§ **WHAT IS NEEDED**: Lines from the one containing "Why this movie was taken" to the end of the records, both ends included and exactly as written, are the whole answer, and no pictures go in it.

§ **RECORDS FOR THE EXERCISE**:
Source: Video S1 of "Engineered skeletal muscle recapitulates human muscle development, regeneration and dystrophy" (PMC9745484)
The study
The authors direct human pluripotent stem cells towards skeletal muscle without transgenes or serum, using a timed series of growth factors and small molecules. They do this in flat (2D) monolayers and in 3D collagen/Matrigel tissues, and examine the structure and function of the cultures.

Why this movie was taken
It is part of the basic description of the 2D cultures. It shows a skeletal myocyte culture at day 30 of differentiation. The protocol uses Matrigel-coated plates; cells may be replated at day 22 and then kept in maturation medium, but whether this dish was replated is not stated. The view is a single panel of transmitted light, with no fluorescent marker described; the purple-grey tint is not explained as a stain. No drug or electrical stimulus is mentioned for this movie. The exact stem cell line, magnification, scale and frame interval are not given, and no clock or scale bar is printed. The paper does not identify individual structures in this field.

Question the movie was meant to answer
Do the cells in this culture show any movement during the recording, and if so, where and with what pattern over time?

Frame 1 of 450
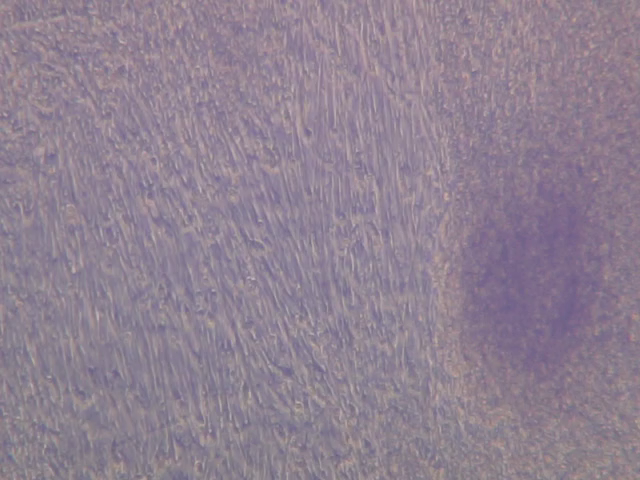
By day 30, this culture has built a dense sheet of long, narrow cells packed side by side along a shared axis, as expected when myoblasts align and fuse into multinucleated myotubes. Fusion, nuclei and striations cannot be resolved here, so some of these spindle shapes may be unfused myocytes or fibroblast-like cells. The sheet fans gently, and its order breaks down at the upper corner far from the dark mass, where shorter cells lie in mixed directions. The dark mass is probably a thick, multilayered cell aggregate that blocks transmitted light; cells beside it look granular and less aligned, and it may act as an anchor for the sheet.

In skeletal muscle generally, depolarisation of the membrane opens ryanodine receptors through the voltage sensor Cav1.1, calcium leaves the sarcoplasmic reticulum, and troponin lets myosin pull on actin until SERCA pumps the calcium back. Cultured myotubes can twitch without nerve input once this machinery matures. With no stimulus mentioned, the movie asks whether these cells move on their own, and whether any movement is local or shared, rhythmic or sporadic. A single frame shows architecture suited to pulling along one axis, but cannot tell whether any cell is contracting.

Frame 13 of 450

§ **RESULT OF THE TASK**:
Why this movie was taken
It is part of the basic description of the 2D cultures. It shows a skeletal myocyte culture at day 30 of differentiation. The protocol uses Matrigel-coated plates; cells may be replated at day 22 and then kept in maturation medium, but whether this dish was replated is not stated. The view is a single panel of transmitted light, with no fluorescent marker described; the purple-grey tint is not explained as a stain. No drug or electrical stimulus is mentioned for this movie. The exact stem cell line, magnification, scale and frame interval are not given, and no clock or scale bar is printed. The paper does not identify individual structures in this field.

Question the movie was meant to answer
Do the cells in this culture show any movement during the recording, and if so, where and with what pattern over time?

Frame 1 of 450
By day 30, this culture has built a dense sheet of long, narrow cells packed side by side along a shared axis, as expected when myoblasts align and fuse into multinucleated myotubes. Fusion, nuclei and striations cannot be resolved here, so some of these spindle shapes may be unfused myocytes or fibroblast-like cells. The sheet fans gently, and its order breaks down at the upper corner far from the dark mass, where shorter cells lie in mixed directions. The dark mass is probably a thick, multilayered cell aggregate that blocks transmitted light; cells beside it look granular and less aligned, and it may act as an anchor for the sheet.

In skeletal muscle generally, depolarisation of the membrane opens ryanodine receptors through the voltage sensor Cav1.1, calcium leaves the sarcoplasmic reticulum, and troponin lets myosin pull on actin until SERCA pumps the calcium back. Cultured myotubes can twitch without nerve input once this machinery matures. With no stimulus mentioned, the movie asks whether these cells move on their own, and whether any movement is local or shared, rhythmic or sporadic. A single frame shows architecture suited to pulling along one axis, but cannot tell whether any cell is contracting.

Frame 13 of 450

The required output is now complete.